ICICI Prudential Mutual Fund managed Bharat 22 ETF’s new fund offer (NFO) has size of over Rs8,000 crore. As much as 25% of total issue size, or Rs2,000 crore, was reserved for anchor investors who put in bids worth about Rs12,000 crore, ICICI Prudential MF said.

The NFO received subscriptions from across the board including mutual funds, foreign portfolio investors, insurance and retirement funds. LIC, Bank of India, SBI Pension Fund, EPFO and HDFC Ergo Insurance among others have put in bids. The issue will open for subscription for retail investors on Wednesday and will remain open till 17 November.

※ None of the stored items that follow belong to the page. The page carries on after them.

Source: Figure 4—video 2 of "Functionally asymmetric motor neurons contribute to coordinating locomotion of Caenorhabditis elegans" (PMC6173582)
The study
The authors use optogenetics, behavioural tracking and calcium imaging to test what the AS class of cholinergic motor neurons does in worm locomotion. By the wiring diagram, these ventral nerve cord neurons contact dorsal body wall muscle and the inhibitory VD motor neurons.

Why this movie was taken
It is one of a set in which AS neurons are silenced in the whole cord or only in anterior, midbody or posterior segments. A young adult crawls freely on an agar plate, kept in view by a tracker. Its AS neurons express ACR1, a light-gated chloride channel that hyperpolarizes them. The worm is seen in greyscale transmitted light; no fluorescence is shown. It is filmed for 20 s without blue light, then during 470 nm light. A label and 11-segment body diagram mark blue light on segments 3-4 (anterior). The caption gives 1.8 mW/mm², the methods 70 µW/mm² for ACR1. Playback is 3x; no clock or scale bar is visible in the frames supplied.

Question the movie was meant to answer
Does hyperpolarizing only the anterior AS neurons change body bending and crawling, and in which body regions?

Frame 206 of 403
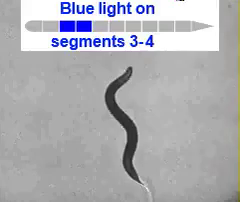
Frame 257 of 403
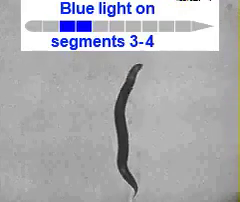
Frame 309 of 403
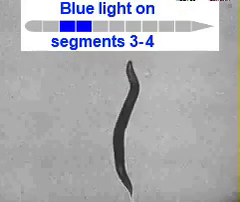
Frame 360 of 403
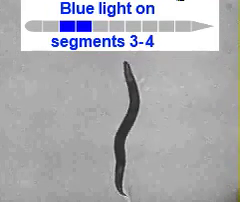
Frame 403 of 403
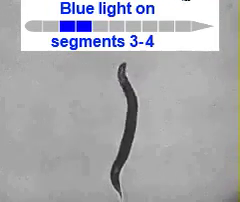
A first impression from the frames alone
Head swings become fast and small and stop entering the body. Seen: the nose and neck change direction repeatedly while the anterior body keeps one curve. At 391 and 403 the nose is hooked or the head forms its own small S ahead of a long shallow body bend. At baseline each head swing left a bend that travelled back. The worm was already slow by 257, so this is a later change of state, not the cause of the slowing. Inference: head circuits may run on their own when the anterior cord no longer follows or feeds back. Foraging-like head casting or a blue-light response are real alternatives in a single worm.

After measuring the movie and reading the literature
Head keeps swinging while body wave is blocked
In one worm whose front AS motor neurons are silenced with light, the head keeps swinging but the swings fade within the front part of the body, starting about five seconds after light rather than late in the film, as the paper already plots for such worms.

Three tests could not be run: light on worms without working ACR1, repeated pulses, and recordings from head neurons. The cause of the head's behaviour is therefore untested, and the anterior case rests on one worm.

A crawling worm starts each bend at its head and passes it backward. Here AS motor neurons in segments 3-4 are silenced by light from frame 206. The first reader saw, in the last 4 s, fast small head swings that no longer entered the body, and read this as a later change of state.

I traced the midline in every frame. Before light every head swing travels to the tail; afterwards swings persist but fade within the front part of the body. Bend amplitude at 45% of length, relative to the head, drops from 0.60 to 0.21 by frames 251-294 and is 0.17 at the end. So the uncoupling is real but starts within about five seconds, alongside the slowing. A weak delayed echo still reaches 30% of the body.

The late swings are small, 46-112 degrees against 136-167. Half-swings are also short, 9-10 frames against a mean of 16, and 9 of 15 three-swing runs under light are shorter than any in the dark. But this began at frame 235, slow swings intervene, and neither turn count nor angular speed rises in the last window.

Among the other ACR1 movies, whole-cord light repeats the uncoupling, so it appears in 2 of 2 movies with segments 3-4 lit. Midbody and posterior light give no early break, though both weaken late: the 45% ratio reaches 0.44 and 0.21. Short-swing runs are less selective: 2 of 10 whole-cord, 3 of 15 midbody and 0 of 7 posterior. Blue light on a worm whose AS neurons are excited leaves full waves, by eye, and retinal-free groups do not slow. Light alone is thus a poor account of the uncoupling, but remains open for the short head swings, as does ordinary foraging.

The paper already holds the core. Its text says anterior silencing hinders propagation in about half of animals and that head movement falls less than movement behind. Figure 4D II shows head bands fading near the lit segment, and Figure 4E shows the decline over seven animals. Fouad et al. separated head and tail rhythms by inhibiting the neck. What remains unreported in what I read, the shortened head swings, is weak and not specific.

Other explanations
1. Blue-light sensing. For the uncoupling, about 10%: full waves persist in the ChR2 movie and retinal-free speed is unchanged. For the short head swings it stays open, about 25%: no retinal-free head movement was measured.
2. Spontaneous foraging-like head movement as source of the short swings, about 50%: short small swings also occur in the midbody movie before and during light. Against: no baseline run of three in the anterior-lit worm is as short.
3. Lost feedback from the neck shortening head swings, about 15%: for, shortening begins within about 3 s of light here (frame 235) and recurs in the whole-cord worm; against, midbody light also gives 3 of 15, slow swings intervene, and neck-muscle inhibition lowers head frequency in PMC5780042.
4. Weak forward progress itself: bends on a stalled worm are not carried along the track. Contributes and cannot be separated from weaker neural coupling here (inference).
5. Tracking, compression or duplicate-frame artefact: under 5%; raw frames show the same.

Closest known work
PMC6173582 (source, opened): same experiment; states and plots persisting head motion with a blocked body wave. Left over: shortened head swings.
PMC5780042 (Fouad et al. 2018, opened): inhibiting neck muscles, neck cholinergic or B-type neurons stops head waves at the neck while head and tail oscillate separately. Same: head-body uncoupling from neck inhibition. Differs: cell class; there neck-muscle inhibition lowers head frequency and raises tail frequency, whereas here the body behind is slow.
PMC8560089 (head-muscle inhibition, relaxation oscillator) and PMC4854516 (RME neurons, head bend amplitude): abstracts only, not opened; background.
Nothing firm is left as new.

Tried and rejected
Late change of state at 360: rejected, ratios low from 251 and short swings already at 235. Sustained rise in head turn count or angular speed: rejected. Lagged correlation as coherence test: short windows with free lag stay high when amplitude has collapsed, so amplitude ratio was used. My earlier statement that the other stripes show no short-swing bouts was wrong for midbody: a check gives 3 of 15. Matching the movie to Figure 4D II: inconclusive. ChR2 movie: waves judged by eye only; the tracker labelled head and tail in reverse (the plot's lower end is the head). Coiled frames in the whole-cord movie, and midbody frames after 410, were left out.

This Index is a unique blend of shares of key central public sector enterprises (CPSEs), public sector banks (PSBs) and also the government owned shares in blue chip private companies like Larsen & Tubro (L&T), Axis Bank and ITC. “The units of the scheme will be allotted 25 per cent to each category of investors. In this ETF, the Retirement Fund has been made separate category of investors," a finance ministry statement said.

In case of spill-over, additional portion will be allocated giving preference to retail and retirement funds, it said, adding, there is a 3% discount across the board. The shares of the government companies represent six crore sectors of the economy — finance, industry, energy, utilities, fast moving consumer goods (FMCG) and basic materials making the index broad-based and diversified.

The ETF will help the government meet its ambitious Rs72,500 crore disinvestment target for the current fiscal. “We are delighted to see the overwhelming response received from anchor investors and aiding the Government of India’s disinvestment programme. Over the next three days, we look forward to active participation from Non Anchor Investor category who have the opportunity to participate in the India growth story, at a discounted price, through this attractive long term investment opportunity," ICICI Prudential Mutual Fund managing director and chief executive officer (CEO) Nimesh Shah said in a statement.

The state-owned companies or PSUs that are part of the new ETF are ONGC, IOC, SBI, BPCL, Coal India and Nalco. The other central public sector entities on the list are Bharat Electronics, Engineers India, NBCC, NTPC, NHPC, SJVNL, GAIL, PGCIL and NLC India.

Only three public sector banks — SBI, Indian Bank and Bank of Baroda — figure in the Bharat-22 index. On Monday, Anuradha Thakur, joint secretary at the department of investment and public asset management (DIPAM), had said that the initial issue size for the ETF is Rs8,000 crore but government can also consider going beyond looking at the response.

“The BHARAT 22 ETF is an excellent avenue for investors to participate in some of the best companies with high future grown potential. The ETF is well diversified with investments across six core sectors and offers good prospects for investors," said Neeraj Kumar Gupta, secretary, DIPAM.

The government had raised about Rs8,500 crore through the two tranches of CPSE ETF last fiscal. It had first launched ETF in March 2014 and had garnered Rs3,000 crore. The first CPSE ETF consisted of scrips of 10 PSUs — ONGC, Coal India, IOC, GAIL (India), Oil India, PFC, Bharat Electronics, REC, Engineers India and Container Corporation of India.